Auch Neues hat Ben Van Cauwenbergh einfließen lassen. So „Der sterbende Schwan“ mit einer ausdrucksstarken Mika Yoneyama in einer Choreografie von Michel Fokine. Dazu setzt er ein Duo oder Trio ein mit Violine (Florian Geldsetzer), Violoncello (Ulrich Mohr)und Klavier (Boris Gurvenich) bei ausgesuchten Nummern. Die Zuschauer sind begeistert. Es gibt stehende Ovationen für ein Ensemble, das sich was traut.
„Der Widerspenstigen Zähmung“ ist nicht umzusetzen
„Wir sind so froh, dass wir auftreten dürfen. Ohne Publikum sind wir nichts. Notfalls tanzen wir mit Maske“, meint der Ballettchef. Er ist erleichtert, dass der erste Abend so gut aufgenommen wurde. „Schön ist es nicht, mit Maske zu tanzen. Aber wenn es choreografisch nicht zu schwierig ist, kann man sich daran gewöhnen.“
Was bei „Tanzhommage an Queen“ möglich erscheint, ist bei „Der Widerspenstigen Zähmung“, die für diese Saison geplant war, undenkbar. „Das Stück darf keine Pause haben. Die Masseneinsätze sind zu anstrengend. Es gibt zu viele Pas de deux mit Solisten und damit zu viel Schweiß und Berührung“, erklärt Van Cauwenbergh. „Ich hoffe, dass wir ,Schwanensee’ wieder auf die Reihe kriegen. ,Der Nussknacker’ ist schon wegen der mitwirkenden Kinder ausgeschlossen.“
Die Kindernummern mussten gestrichen werden
Bei dem gekürzten Abend „Eine kleine Tanzhommage“ wurden die Kindernummern gestrichen, die Männer-Pas de deux, „Seaside Rendezvous“ und „Radio Gaga“. „Der Gesamteindruck bleibt noch gut erhalten“, verspricht Van Cauwenbergh.

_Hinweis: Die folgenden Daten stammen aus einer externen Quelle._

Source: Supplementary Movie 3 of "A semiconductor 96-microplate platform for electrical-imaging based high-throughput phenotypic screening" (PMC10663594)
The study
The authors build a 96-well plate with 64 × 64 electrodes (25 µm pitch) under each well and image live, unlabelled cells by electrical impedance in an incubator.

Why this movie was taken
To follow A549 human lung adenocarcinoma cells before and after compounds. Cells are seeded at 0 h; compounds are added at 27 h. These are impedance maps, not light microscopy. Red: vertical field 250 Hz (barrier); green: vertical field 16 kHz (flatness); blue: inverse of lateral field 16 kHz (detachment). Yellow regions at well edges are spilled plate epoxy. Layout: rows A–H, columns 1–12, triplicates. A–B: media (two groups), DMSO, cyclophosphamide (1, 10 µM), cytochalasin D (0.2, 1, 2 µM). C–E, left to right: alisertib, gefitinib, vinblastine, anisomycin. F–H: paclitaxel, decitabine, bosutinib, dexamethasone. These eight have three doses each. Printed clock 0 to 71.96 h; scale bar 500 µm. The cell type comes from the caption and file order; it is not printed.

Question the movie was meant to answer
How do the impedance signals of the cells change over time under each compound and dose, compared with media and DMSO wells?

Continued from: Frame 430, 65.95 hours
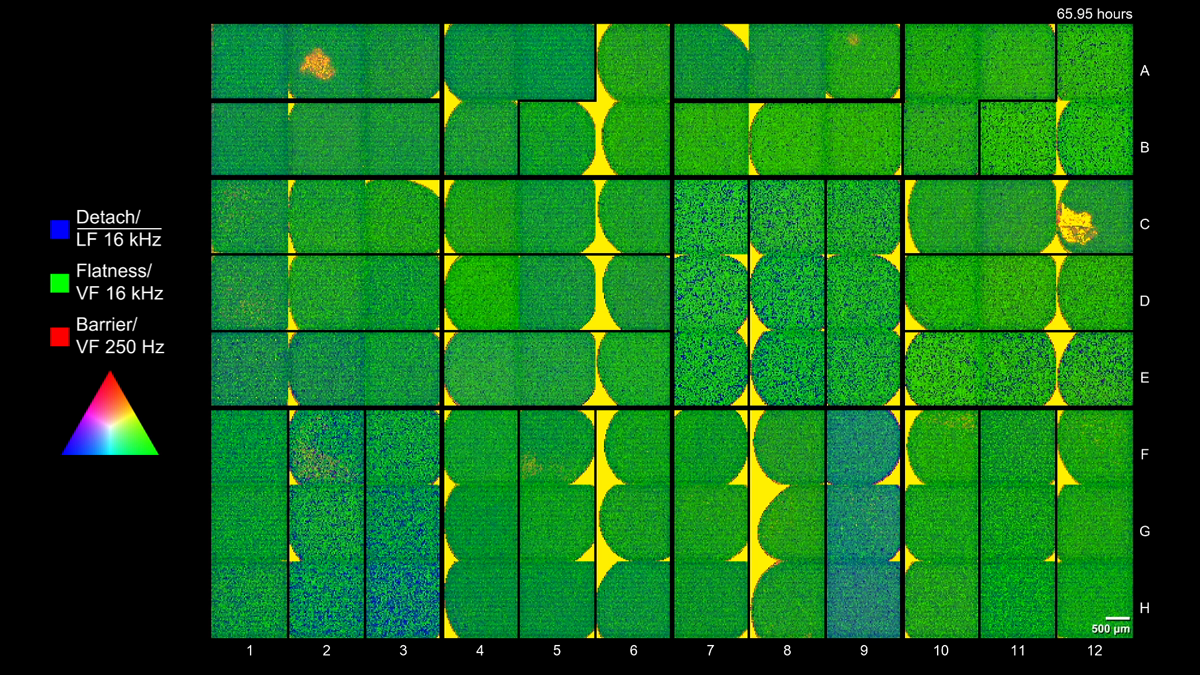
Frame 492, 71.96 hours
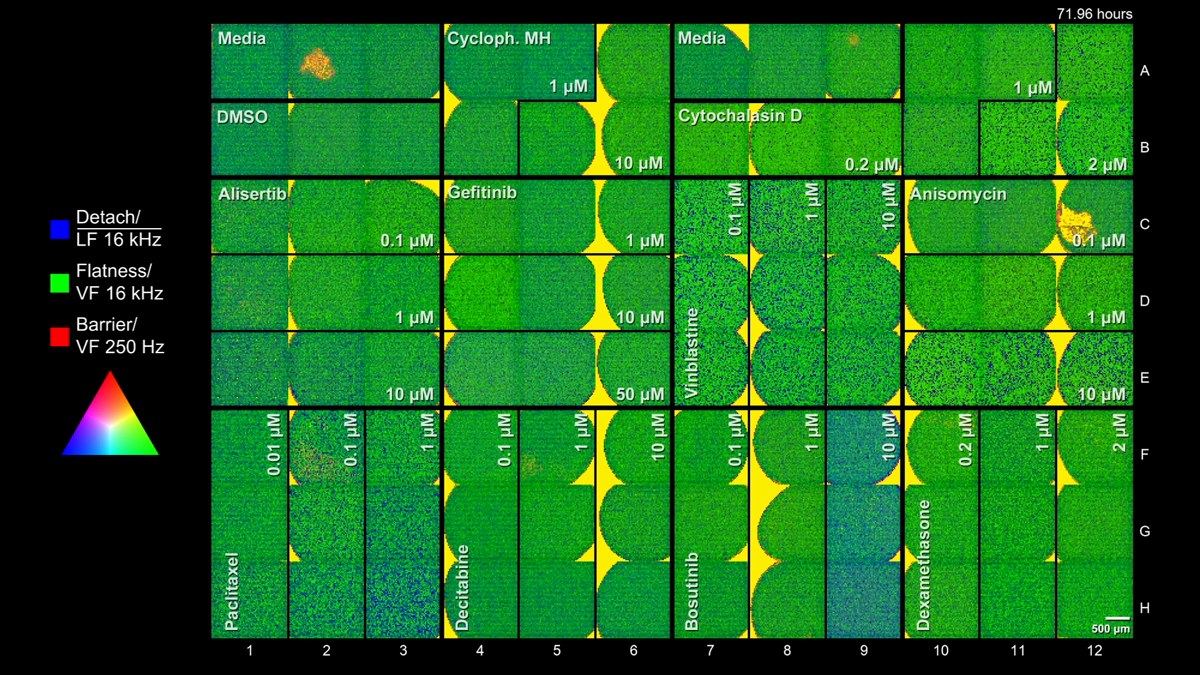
A549 cells end the test with most survivors still holding the surface, but by different routes. Paclitaxel-treated cells continue to regain contact, with gaps shrinking in G2, H2 and G3, while H3 stays most open, as expected if slipped cells respread slowly. Vinblastine wells stop losing coverage and their gaps ease slightly, so actin alone probably supports some respreading.

Anisomycin-treated cells at 10 µM (E10–E12) keep opening gaps, while 0.1 and 1 µM layers remain intact and 1 µM is flatter than media. Survival proteins may have crossed a threshold, or ribotoxic stress may add to the translation block. Bosutinib at 10 µM stays diffusely detached. The labels confirm the cytochalasin D doses: every dose now averages flatter than media, and 2 µM keeps a coarse texture. Barrier falls in media and DMSO but holds or rises with cytochalasin D and with 1 and 10 µM anisomycin, so those cells probably keep closer contact.

Dexamethasone also leaves all nine wells flatter than controls, at 0.2 µM as much as at 2 µM. In other work it arrests A549 growth and enlarges lung adenocarcinoma cells rich in its receptor (PMC6207728). Cyclophosphamide and decitabine show no collapse, only late, uneven flatness gains. Cyclophosphamide normally needs liver-type P450 activation and decitabine DNA replication, so weak effects are plausible. The clock then holds at 71.96 h.

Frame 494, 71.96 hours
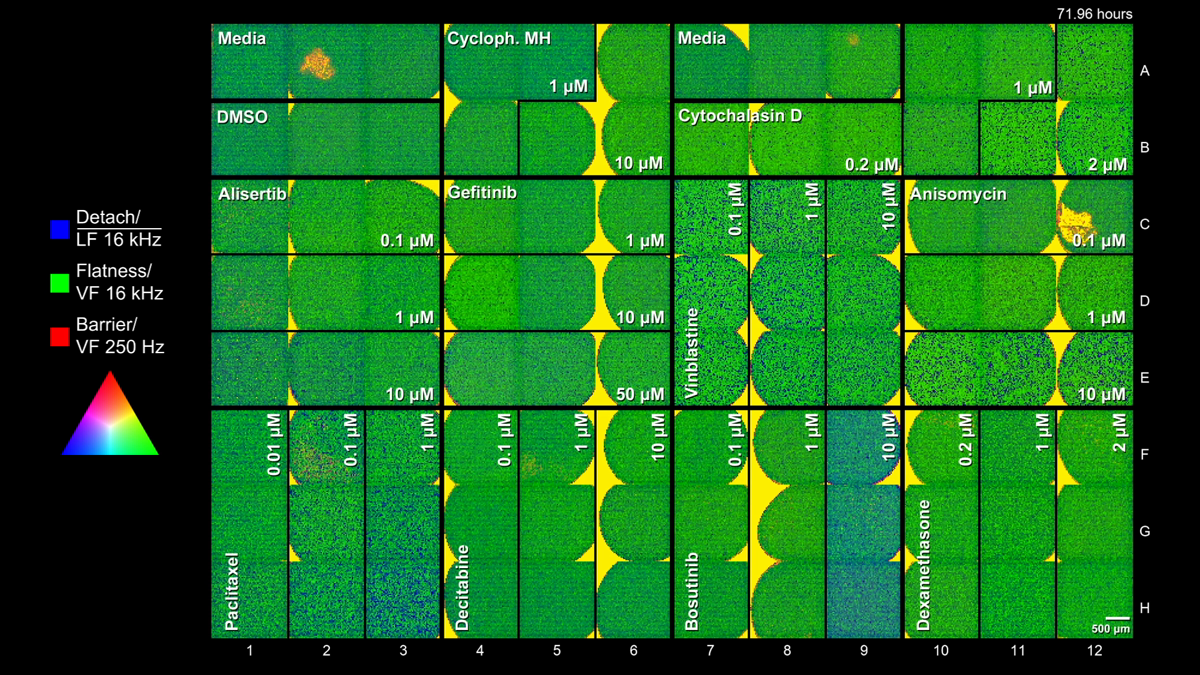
The A549 cells show no further response here, because the clock stays at 71.96 h and every well matches the previous frame. The repeated map says nothing about whether the layers have stabilised.

The held endpoint does separate two kinds of damage. Cells in 0.1 and 1 µM paclitaxel, vinblastine, 10 µM anisomycin and 2 µM cytochalasin D leave sharp detached electrodes beside well-covered ones, so some cells have probably rounded or left while their neighbours still hold on. Cells in 10 µM bosutinib instead give a more even shift toward detachment across each well, as expected if Src-family inhibition weakens adhesion or spreading in most cells at once, although general thinning of the layer would look similar. The labels also confirm that vinblastine's columns rise from 0.1 to 10 µM, so the later gap opening at 10 µM really did run against dose.

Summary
A549 cells hold a surface through integrin adhesions, actin-driven spreading and microtubule-dependent division, and their membranes impede current as they cover the electrodes. Contacts appeared plate-wide at 1.22 h and multiplied by 2.22 h; by about 6 h coverage was nearly complete, probably through flattening, although most wells also made one abrupt whole-well step that is unlikely to be cellular. Flatness dipped near 9–10 h, recovered by 15–19 h and evened out by 26.99 h, while barrier stayed low, so coverage never became strong sealing.

After treatment, responses followed the support attacked. A shared step at compound addition came first. Within 30 minutes, cells in 2 µM cytochalasin D and 10 µM bosutinib fell below their own start, consistent with loss of actin and kinase-dependent adhesion. By 28.69 h vinblastine had raised flatness at all doses. Paclitaxel-treated layers opened gaps from about 33 h, as expected if cells reach mitosis one by one, peaked near 47 h at 0.01 µM, 54 h at 0.1 µM and mostly 56–58 h at 1 µM, and largely recovered except in H3. Vinblastine-treated layers followed from about 49 h; 10 µM anisomycin opened small gaps gradually from the mid-40s. Dexamethasone slowly flattened the layer at every dose. Cytochalasin D cells came to exceed controls in flatness; bosutinib cells did not recover.

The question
The movie answers this partly. Media and DMSO wells showed a brief step at compound addition but no lasting gap opening. The 28.69 h frame shows the fast responses: detachment with 2 µM cytochalasin D and 10 µM bosutinib, weaker detachment with 10 µM alisertib and 50 µM gefitinib, and raised flatness with vinblastine and 1 µM cytochalasin D. Gefitinib's effect faded by about 33 h; alisertib's peaked near 45 h and then eased. The 71.96 h frame shows the late ones: gaps with 0.1 and 1 µM paclitaxel, vinblastine (mildest at 10 µM) and 10 µM anisomycin, and extra flatness with dexamethasone, cytochalasin D and 1 µM anisomycin. Cyclophosphamide and decitabine showed no collapse. Barrier stayed weak, and well differences in it predate the cells, but against each well's own start it fell in controls and held with cytochalasin D and 1 and 10 µM anisomycin. Local patches, handling and well drift limit subtle comparisons. Mechanism and viability cannot be read directly.

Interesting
1. Vinblastine cells gained flatness within about two hours, then opened gaps, whereas paclitaxel cells lacked the early gain. Microtubule loss may release GEF-H1 and activate RhoA, but taxanes do this too in other cells (PMC13751295, PMC13559774), so loss of the microtubules themselves may matter as well. The pattern is strong, the mechanism uncertain. Test with ROCK inhibition, GEF-H1 knockdown and nocodazole washout in both drugs.

2. Gaps opened later and more mildly in 10 µM vinblastine than in 0.1 or 1 µM, against dose. High doses may block cell-cycle entry or form tubulin paracrystals, so fewer cells round in mitosis. Confidence is moderate for the pattern, low for the cause, because well position also matters. Test with finer dosing, randomised well positions, phospho-histone H3 and tubulin staining.

3. Paclitaxel gaps lasted longer at higher dose before closing. A549 cells mostly slip out of paclitaxel arrest in other work (PMC9520339), so respreading after slippage is likely. Recovery is fairly certain, its cause is not. Test with live chromatin imaging and DNA content.

4. Dexamethasone flattened all nine wells from about 41 h without dose dependence, as expected of a saturated receptor, and MDA-MB-231 cells on the same platform also flattened at all three doses. It arrests A549 growth in other work (PMC6207728). Confidence is moderate, since neighbouring wells drift. Test with a receptor antagonist, lower doses and cell-area imaging.

„Keep moving“ ist ein moderner dreiteiliger Abend aus dem eigenen Haus. Tänzer und Ballettmeister Armen Hakobyan hat für Stuttgart ein Stück kreiert und für Essen weiterentwickelt. In „Many a moon“ geht es um Zeit, die messbare, die gefühlte und die außer Kraft gesetzte, zum Beispiel in der Liebe. Das Tänzerpaar Denis Untila und Michelle Yamamoto („Othello“) spürt in „On the nature of daylight“ dem Ende einer Liebe nach. Und Ben Van Cauwenbergh bringt in „Heimspiel“ einen handfesten Ehekrach auf die Bühne.
Beenden will er dieses herausfordernde Jahr aber versöhnlich und fröhlich. Seine Mixtur für eine etwas andere Ballettgala heißt „Tütü mit Schuss“. Er präsentiert Klassisches und Zeitgenössisches gewürzt mit etwas Spaß.